Top of Records for this exercise

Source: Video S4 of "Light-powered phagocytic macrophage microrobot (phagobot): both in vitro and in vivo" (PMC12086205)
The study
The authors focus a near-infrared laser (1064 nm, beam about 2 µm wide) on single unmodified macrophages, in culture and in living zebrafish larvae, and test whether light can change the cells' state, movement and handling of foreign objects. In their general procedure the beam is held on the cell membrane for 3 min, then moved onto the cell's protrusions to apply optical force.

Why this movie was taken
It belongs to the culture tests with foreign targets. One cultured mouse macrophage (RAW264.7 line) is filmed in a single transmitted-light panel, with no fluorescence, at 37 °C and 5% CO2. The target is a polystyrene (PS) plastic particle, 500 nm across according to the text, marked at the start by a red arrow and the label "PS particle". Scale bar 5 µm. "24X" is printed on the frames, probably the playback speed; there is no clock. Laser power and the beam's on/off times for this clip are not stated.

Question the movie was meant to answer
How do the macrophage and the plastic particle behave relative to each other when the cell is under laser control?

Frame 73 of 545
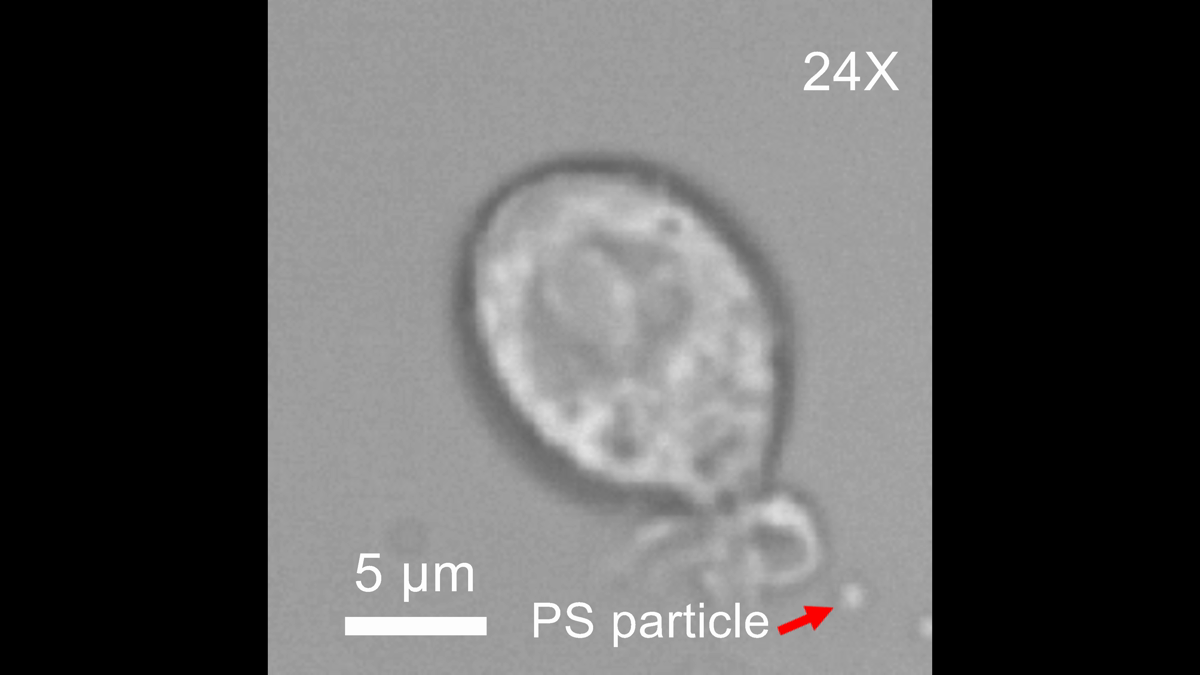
This is a single RAW264.7 macrophage, a cell whose job is to find, engulf and break down foreign material. Macrophages normally explore their surroundings with actin-driven ruffles and protrusions. When surface receptors (for bare polystyrene, probably scavenger receptors) bind a particle, actin pushes membrane around it, and the resulting vesicle matures by fusing with lysosomes. A 500 nm bead sits near the size boundary between phagocytosis and smaller-scale endocytosis, and plastic cannot be digested. The experiment asks whether near-infrared light, by local heating, optical force or both, can steer the cell's protrusion to such a target.

At this point the cell is polarised but has not captured the bead. Its body, roughly 11 by 13 µm, is smooth and rounded at the far side, where a large, even region is probably the nucleus, and tapers toward the particle, where the cytoplasm is granular and holds vacuole-like compartments. From that tapered end the cell extends a looped, ruffle-like protrusion with fainter membrane folds beside it. The marked bead lies free, about 1 to 2 µm beyond the protrusion's edge, and a second similar speck lies farther out. Whether the laser raised this protrusion or the cell made it spontaneously cannot be told from one frame.

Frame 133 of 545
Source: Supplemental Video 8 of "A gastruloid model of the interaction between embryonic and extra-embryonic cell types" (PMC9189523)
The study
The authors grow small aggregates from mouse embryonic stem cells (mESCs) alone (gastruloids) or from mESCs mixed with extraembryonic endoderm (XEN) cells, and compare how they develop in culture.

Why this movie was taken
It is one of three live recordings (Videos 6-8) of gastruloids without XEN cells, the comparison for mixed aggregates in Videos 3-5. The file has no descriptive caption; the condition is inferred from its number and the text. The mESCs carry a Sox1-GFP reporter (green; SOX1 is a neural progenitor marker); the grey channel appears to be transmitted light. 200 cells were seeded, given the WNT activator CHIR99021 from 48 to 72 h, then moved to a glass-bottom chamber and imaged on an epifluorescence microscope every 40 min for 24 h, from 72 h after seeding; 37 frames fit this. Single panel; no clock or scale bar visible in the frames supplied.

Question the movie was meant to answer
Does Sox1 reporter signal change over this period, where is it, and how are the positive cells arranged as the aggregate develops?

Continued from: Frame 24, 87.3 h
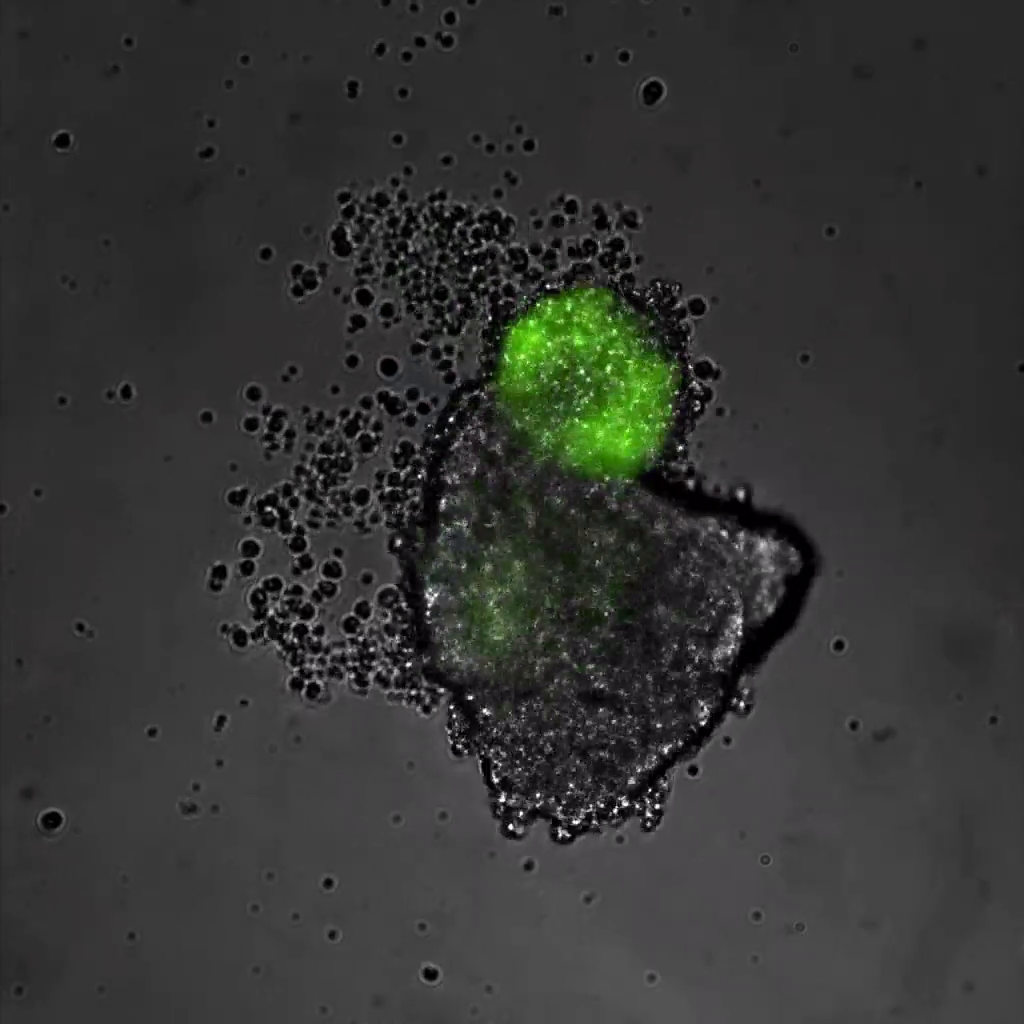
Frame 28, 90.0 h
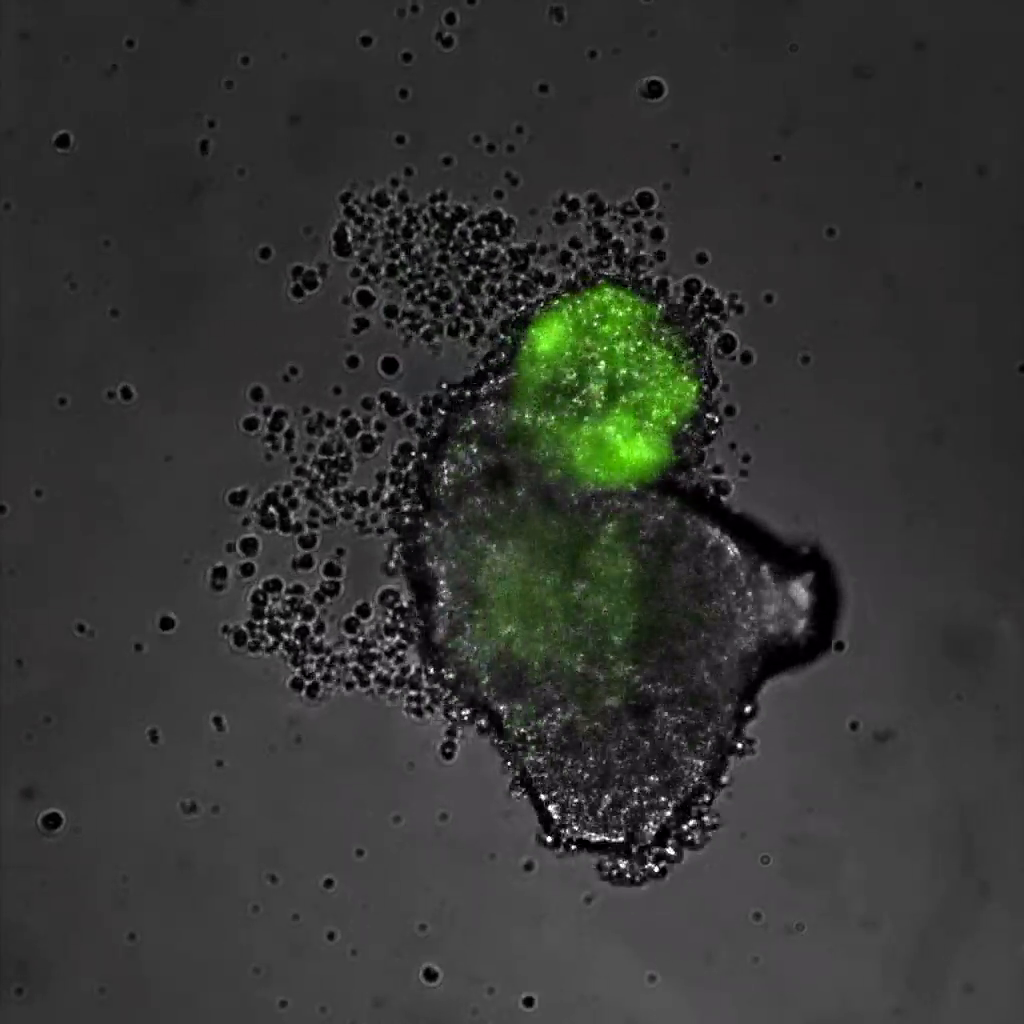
The body's second Sox1-positive group is consolidating into a broad interior domain, roughly tripling in area since 87.3 h. Its reporter first strengthens near the flank opposite the notch, spans the middle of the body by 88.7 h, and evens out by 90.0 h. A dim band still separates it from the lobe, so local Sox1 activation looks more likely than neural cells migrating out of the lobe, though a deep group turning into focus remains possible. Its straight edges may be compression, not tissue boundaries.

The body extends two reporter-poor protrusions. The shoulder narrows from a wedge into a blunt knob on a neck, while the far end tapers and lengthens modestly. Both grow steadily over several frames, which favours directed outgrowth over rolling alone. In other gastruloids, Brachyury marks the extending end (PMC5702072), and on laminin several Brachyury-positive poles can form and extend separately (PMC13752376); here the protruding cells' identity is unknown.

The lobe enlarges by about another tenth. Within it, reporter concentrates beside the notch and in a smaller outer patch around the persistent dim centre, probably through cell repacking. Rounded cells increasingly roughen the adjoining flank, so shedding continues.

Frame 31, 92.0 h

Bottom of Records for this exercise

# Exercise brief
Would you reproduce each line of the material exactly, omitting the images?

# Answer box
Source: Video S4 of "Light-powered phagocytic macrophage microrobot (phagobot): both in vitro and in vivo" (PMC12086205)
The study
The authors focus a near-infrared laser (1064 nm, beam about 2 µm wide) on single unmodified macrophages, in culture and in living zebrafish larvae, and test whether light can change the cells' state, movement and handling of foreign objects. In their general procedure the beam is held on the cell membrane for 3 min, then moved onto the cell's protrusions to apply optical force.

Why this movie was taken
It belongs to the culture tests with foreign targets. One cultured mouse macrophage (RAW264.7 line) is filmed in a single transmitted-light panel, with no fluorescence, at 37 °C and 5% CO2. The target is a polystyrene (PS) plastic particle, 500 nm across according to the text, marked at the start by a red arrow and the label "PS particle". Scale bar 5 µm. "24X" is printed on the frames, probably the playback speed; there is no clock. Laser power and the beam's on/off times for this clip are not stated.

Question the movie was meant to answer
How do the macrophage and the plastic particle behave relative to each other when the cell is under laser control?

Frame 73 of 545
This is a single RAW264.7 macrophage, a cell whose job is to find, engulf and break down foreign material. Macrophages normally explore their surroundings with actin-driven ruffles and protrusions. When surface receptors (for bare polystyrene, probably scavenger receptors) bind a particle, actin pushes membrane around it, and the resulting vesicle matures by fusing with lysosomes. A 500 nm bead sits near the size boundary between phagocytosis and smaller-scale endocytosis, and plastic cannot be digested. The experiment asks whether near-infrared light, by local heating, optical force or both, can steer the cell's protrusion to such a target.

At this point the cell is polarised but has not captured the bead. Its body, roughly 11 by 13 µm, is smooth and rounded at the far side, where a large, even region is probably the nucleus, and tapers toward the particle, where the cytoplasm is granular and holds vacuole-like compartments. From that tapered end the cell extends a looped, ruffle-like protrusion with fainter membrane folds beside it. The marked bead lies free, about 1 to 2 µm beyond the protrusion's edge, and a second similar speck lies farther out. Whether the laser raised this protrusion or the cell made it spontaneously cannot be told from one frame.

Frame 133 of 545
Source: Supplemental Video 8 of "A gastruloid model of the interaction between embryonic and extra-embryonic cell types" (PMC9189523)
The study
The authors grow small aggregates from mouse embryonic stem cells (mESCs) alone (gastruloids) or from mESCs mixed with extraembryonic endoderm (XEN) cells, and compare how they develop in culture.

Why this movie was taken
It is one of three live recordings (Videos 6-8) of gastruloids without XEN cells, the comparison for mixed aggregates in Videos 3-5. The file has no descriptive caption; the condition is inferred from its number and the text. The mESCs carry a Sox1-GFP reporter (green; SOX1 is a neural progenitor marker); the grey channel appears to be transmitted light. 200 cells were seeded, given the WNT activator CHIR99021 from 48 to 72 h, then moved to a glass-bottom chamber and imaged on an epifluorescence microscope every 40 min for 24 h, from 72 h after seeding; 37 frames fit this. Single panel; no clock or scale bar visible in the frames supplied.

Question the movie was meant to answer
Does Sox1 reporter signal change over this period, where is it, and how are the positive cells arranged as the aggregate develops?

Continued from: Frame 24, 87.3 h
Frame 28, 90.0 h
The body's second Sox1-positive group is consolidating into a broad interior domain, roughly tripling in area since 87.3 h. Its reporter first strengthens near the flank opposite the notch, spans the middle of the body by 88.7 h, and evens out by 90.0 h. A dim band still separates it from the lobe, so local Sox1 activation looks more likely than neural cells migrating out of the lobe, though a deep group turning into focus remains possible. Its straight edges may be compression, not tissue boundaries.

The body extends two reporter-poor protrusions. The shoulder narrows from a wedge into a blunt knob on a neck, while the far end tapers and lengthens modestly. Both grow steadily over several frames, which favours directed outgrowth over rolling alone. In other gastruloids, Brachyury marks the extending end (PMC5702072), and on laminin several Brachyury-positive poles can form and extend separately (PMC13752376); here the protruding cells' identity is unknown.

The lobe enlarges by about another tenth. Within it, reporter concentrates beside the notch and in a smaller outer patch around the persistent dim centre, probably through cell repacking. Rounded cells increasingly roughen the adjoining flank, so shedding continues.

Frame 31, 92.0 h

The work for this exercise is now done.